Collected data
════════
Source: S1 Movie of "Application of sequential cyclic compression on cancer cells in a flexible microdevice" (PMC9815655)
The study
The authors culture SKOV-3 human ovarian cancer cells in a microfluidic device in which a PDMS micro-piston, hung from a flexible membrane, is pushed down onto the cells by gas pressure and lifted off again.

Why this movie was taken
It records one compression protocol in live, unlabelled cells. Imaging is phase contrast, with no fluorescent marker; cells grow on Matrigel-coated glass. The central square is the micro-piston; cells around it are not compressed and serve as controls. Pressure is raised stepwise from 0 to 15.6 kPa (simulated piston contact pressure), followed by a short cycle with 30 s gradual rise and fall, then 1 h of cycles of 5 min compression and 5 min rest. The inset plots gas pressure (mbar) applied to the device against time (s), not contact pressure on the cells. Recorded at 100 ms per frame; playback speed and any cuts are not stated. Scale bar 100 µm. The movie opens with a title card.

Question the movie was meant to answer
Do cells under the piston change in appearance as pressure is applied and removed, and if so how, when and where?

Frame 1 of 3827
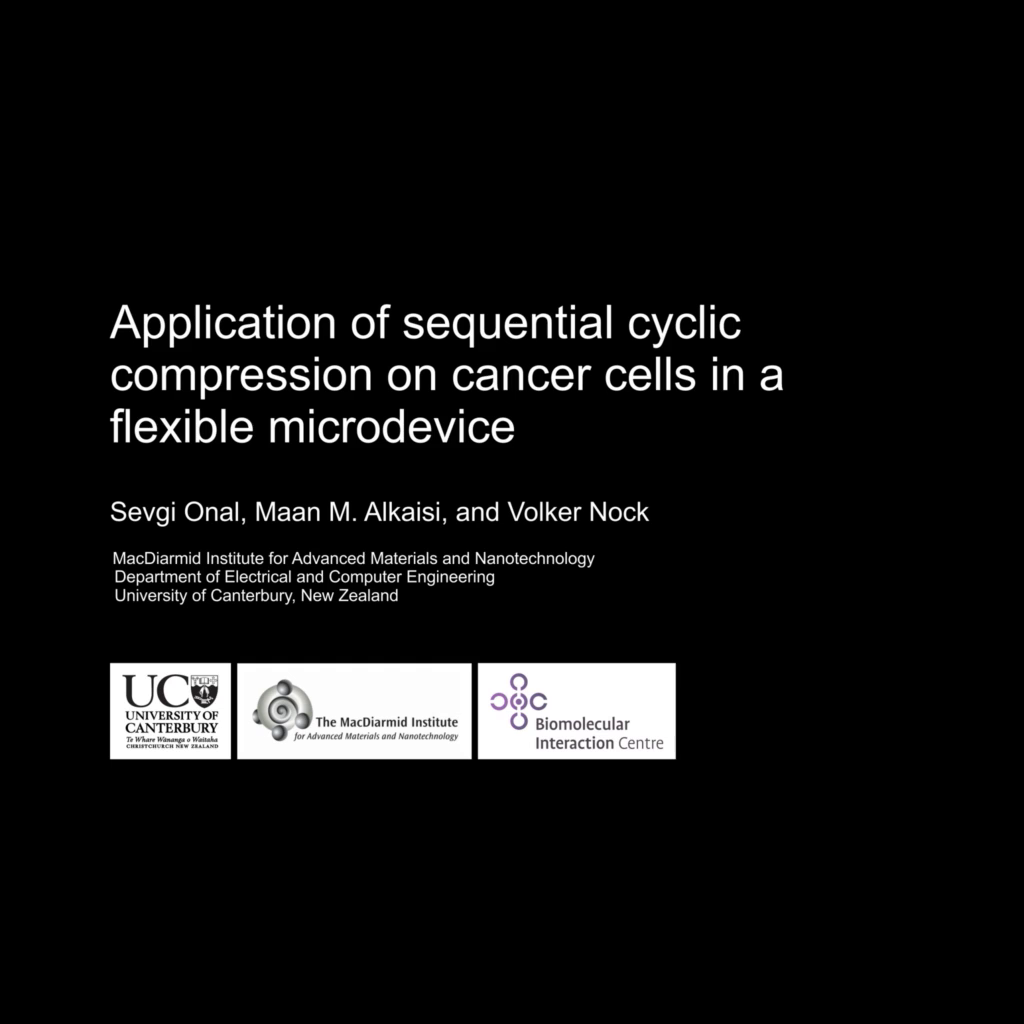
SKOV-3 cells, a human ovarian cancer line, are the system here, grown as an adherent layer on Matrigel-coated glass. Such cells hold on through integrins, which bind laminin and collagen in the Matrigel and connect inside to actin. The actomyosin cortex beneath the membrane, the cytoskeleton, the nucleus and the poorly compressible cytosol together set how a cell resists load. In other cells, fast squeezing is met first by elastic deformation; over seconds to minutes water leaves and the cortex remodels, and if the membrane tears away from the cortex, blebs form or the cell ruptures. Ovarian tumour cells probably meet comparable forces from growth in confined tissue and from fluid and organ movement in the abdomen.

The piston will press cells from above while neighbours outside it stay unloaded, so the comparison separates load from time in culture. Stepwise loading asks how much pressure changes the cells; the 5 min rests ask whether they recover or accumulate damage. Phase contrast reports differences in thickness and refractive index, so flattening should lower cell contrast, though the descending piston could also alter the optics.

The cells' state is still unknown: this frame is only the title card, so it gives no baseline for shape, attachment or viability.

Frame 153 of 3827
════════
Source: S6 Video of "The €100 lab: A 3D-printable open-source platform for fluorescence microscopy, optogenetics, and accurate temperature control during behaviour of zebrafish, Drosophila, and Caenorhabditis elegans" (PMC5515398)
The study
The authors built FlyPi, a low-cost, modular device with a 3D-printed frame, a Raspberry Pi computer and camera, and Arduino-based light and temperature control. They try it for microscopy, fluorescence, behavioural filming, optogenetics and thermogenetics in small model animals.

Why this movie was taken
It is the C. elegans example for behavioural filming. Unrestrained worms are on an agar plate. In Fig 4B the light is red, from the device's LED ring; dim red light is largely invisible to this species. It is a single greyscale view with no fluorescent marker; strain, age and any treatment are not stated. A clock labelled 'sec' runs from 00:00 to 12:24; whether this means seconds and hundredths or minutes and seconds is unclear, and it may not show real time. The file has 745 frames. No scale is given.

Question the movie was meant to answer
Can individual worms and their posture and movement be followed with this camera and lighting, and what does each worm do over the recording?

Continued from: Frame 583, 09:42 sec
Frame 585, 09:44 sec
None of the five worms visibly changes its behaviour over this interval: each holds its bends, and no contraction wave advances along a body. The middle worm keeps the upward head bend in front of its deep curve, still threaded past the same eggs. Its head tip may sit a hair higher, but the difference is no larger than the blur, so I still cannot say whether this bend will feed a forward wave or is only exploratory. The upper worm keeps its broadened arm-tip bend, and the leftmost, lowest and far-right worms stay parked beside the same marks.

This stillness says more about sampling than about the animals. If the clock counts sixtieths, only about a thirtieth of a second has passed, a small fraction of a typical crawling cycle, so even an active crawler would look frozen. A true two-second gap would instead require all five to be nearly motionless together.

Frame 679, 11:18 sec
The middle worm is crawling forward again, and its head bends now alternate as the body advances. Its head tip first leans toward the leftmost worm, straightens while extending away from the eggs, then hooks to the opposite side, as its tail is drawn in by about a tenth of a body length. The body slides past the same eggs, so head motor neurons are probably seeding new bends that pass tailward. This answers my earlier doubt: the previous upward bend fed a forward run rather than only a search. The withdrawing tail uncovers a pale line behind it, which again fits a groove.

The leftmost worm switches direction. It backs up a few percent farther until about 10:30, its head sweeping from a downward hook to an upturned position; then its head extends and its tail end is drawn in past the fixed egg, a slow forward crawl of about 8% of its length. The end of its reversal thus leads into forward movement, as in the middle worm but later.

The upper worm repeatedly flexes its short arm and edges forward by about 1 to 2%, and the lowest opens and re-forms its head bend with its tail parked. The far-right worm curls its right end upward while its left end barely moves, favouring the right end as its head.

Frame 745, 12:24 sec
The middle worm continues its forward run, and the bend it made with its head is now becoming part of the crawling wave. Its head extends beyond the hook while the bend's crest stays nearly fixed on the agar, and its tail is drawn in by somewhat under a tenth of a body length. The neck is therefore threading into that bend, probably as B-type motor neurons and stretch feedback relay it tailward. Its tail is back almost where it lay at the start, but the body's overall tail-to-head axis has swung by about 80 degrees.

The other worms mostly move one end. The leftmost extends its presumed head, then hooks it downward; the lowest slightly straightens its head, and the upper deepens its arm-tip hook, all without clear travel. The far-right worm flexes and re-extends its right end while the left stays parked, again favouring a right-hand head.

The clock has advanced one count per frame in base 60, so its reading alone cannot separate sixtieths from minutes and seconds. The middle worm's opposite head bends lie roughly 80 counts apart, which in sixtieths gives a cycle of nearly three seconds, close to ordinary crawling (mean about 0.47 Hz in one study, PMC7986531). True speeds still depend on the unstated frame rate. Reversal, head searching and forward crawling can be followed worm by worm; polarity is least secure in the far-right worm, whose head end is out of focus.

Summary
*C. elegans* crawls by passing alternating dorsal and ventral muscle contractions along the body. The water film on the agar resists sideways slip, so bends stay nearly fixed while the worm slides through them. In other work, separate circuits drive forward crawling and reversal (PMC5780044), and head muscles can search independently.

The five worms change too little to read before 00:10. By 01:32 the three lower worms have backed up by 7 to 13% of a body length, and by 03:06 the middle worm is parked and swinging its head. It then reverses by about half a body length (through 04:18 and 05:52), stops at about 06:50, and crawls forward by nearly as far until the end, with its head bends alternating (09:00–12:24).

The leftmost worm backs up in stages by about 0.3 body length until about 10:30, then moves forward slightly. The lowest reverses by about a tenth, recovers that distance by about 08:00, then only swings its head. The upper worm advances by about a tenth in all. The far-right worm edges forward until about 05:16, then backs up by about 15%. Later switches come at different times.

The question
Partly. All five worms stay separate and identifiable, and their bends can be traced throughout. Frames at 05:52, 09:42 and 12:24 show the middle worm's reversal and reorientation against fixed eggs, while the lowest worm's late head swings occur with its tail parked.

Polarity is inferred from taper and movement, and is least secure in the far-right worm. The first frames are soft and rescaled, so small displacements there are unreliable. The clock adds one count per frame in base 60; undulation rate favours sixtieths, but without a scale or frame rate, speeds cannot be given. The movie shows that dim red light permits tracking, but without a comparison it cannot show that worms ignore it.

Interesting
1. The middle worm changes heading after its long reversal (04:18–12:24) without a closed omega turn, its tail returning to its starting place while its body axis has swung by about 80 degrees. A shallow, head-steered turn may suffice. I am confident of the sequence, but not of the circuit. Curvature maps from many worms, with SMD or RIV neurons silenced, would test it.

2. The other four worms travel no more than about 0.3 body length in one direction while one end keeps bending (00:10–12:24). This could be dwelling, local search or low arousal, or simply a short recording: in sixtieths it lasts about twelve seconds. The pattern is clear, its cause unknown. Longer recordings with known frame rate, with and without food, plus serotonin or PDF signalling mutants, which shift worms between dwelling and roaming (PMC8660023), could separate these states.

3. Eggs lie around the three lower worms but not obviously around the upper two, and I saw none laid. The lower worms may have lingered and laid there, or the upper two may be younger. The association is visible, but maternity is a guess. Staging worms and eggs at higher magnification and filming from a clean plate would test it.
════════
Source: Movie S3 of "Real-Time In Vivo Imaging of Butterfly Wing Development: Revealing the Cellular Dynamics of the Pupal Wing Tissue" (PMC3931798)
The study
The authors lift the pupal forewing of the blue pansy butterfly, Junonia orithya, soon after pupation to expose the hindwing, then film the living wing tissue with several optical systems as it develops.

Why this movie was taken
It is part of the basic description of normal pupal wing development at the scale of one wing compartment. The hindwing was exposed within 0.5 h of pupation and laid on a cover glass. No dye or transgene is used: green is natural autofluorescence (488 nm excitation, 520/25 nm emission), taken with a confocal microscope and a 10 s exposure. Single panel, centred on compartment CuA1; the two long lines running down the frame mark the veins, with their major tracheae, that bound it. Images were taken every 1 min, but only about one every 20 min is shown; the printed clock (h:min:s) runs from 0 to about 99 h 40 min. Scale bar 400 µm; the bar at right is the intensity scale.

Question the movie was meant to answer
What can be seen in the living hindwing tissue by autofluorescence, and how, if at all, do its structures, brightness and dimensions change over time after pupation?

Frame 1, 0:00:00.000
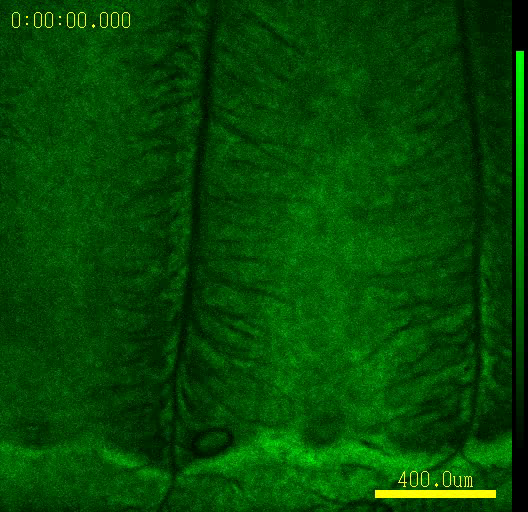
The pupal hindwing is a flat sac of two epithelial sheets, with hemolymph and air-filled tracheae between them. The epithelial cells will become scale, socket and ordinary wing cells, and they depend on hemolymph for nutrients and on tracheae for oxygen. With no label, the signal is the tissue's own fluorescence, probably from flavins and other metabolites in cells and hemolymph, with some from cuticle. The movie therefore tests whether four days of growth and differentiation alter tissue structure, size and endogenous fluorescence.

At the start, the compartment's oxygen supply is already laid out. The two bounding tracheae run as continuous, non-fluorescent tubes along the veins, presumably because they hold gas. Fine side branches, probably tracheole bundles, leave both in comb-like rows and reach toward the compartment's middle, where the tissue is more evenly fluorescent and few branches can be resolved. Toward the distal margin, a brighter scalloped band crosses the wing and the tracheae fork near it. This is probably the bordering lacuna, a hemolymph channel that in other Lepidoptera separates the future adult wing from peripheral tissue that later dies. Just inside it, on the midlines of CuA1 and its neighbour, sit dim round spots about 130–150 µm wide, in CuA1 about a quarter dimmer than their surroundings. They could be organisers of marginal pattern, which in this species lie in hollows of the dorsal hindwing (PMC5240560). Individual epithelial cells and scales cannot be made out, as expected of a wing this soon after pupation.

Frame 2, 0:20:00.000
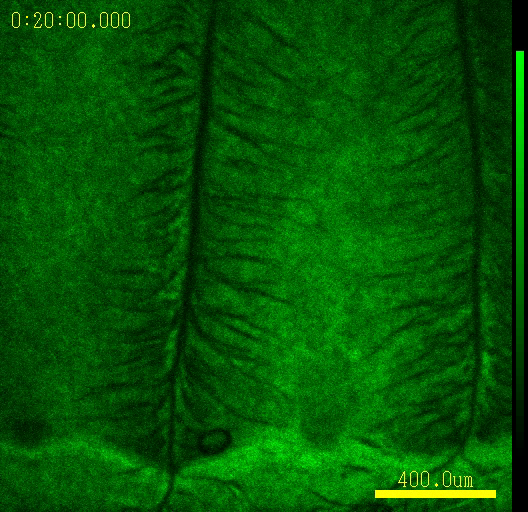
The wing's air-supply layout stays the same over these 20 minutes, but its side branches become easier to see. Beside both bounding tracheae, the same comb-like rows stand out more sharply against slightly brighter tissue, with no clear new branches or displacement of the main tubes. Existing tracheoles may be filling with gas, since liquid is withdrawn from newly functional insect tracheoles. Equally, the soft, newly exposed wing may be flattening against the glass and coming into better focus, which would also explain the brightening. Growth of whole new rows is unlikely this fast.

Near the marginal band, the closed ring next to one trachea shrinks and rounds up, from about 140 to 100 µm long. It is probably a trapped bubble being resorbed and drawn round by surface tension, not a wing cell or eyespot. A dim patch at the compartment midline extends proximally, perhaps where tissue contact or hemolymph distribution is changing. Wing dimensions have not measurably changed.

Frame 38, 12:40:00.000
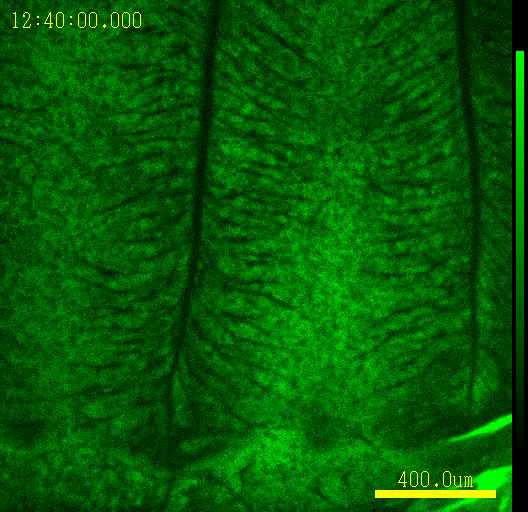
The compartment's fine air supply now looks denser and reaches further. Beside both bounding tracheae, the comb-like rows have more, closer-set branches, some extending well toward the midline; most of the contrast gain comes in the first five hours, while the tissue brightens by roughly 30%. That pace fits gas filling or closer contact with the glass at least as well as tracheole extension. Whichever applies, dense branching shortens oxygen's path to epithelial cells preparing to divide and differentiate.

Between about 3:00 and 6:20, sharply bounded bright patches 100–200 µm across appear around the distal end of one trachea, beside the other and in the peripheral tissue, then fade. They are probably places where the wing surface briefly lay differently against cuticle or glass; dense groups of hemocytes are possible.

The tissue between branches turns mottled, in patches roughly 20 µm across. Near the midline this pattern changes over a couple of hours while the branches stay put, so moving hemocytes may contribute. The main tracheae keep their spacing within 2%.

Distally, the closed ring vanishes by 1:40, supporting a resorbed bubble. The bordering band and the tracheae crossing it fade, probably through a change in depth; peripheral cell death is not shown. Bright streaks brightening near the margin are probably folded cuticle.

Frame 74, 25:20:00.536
════════
## Problem statement
All lines that contain the word "Source" must be copied from the records above.

## Solution for this problem
Source: S1 Movie of "Application of sequential cyclic compression on cancer cells in a flexible microdevice" (PMC9815655)
Source: S6 Video of "The €100 lab: A 3D-printable open-source platform for fluorescence microscopy, optogenetics, and accurate temperature control during behaviour of zebrafish, Drosophila, and Caenorhabditis elegans" (PMC5515398)
Source: Movie S3 of "Real-Time In Vivo Imaging of Butterfly Wing Development: Revealing the Cellular Dynamics of the Pupal Wing Tissue" (PMC3931798)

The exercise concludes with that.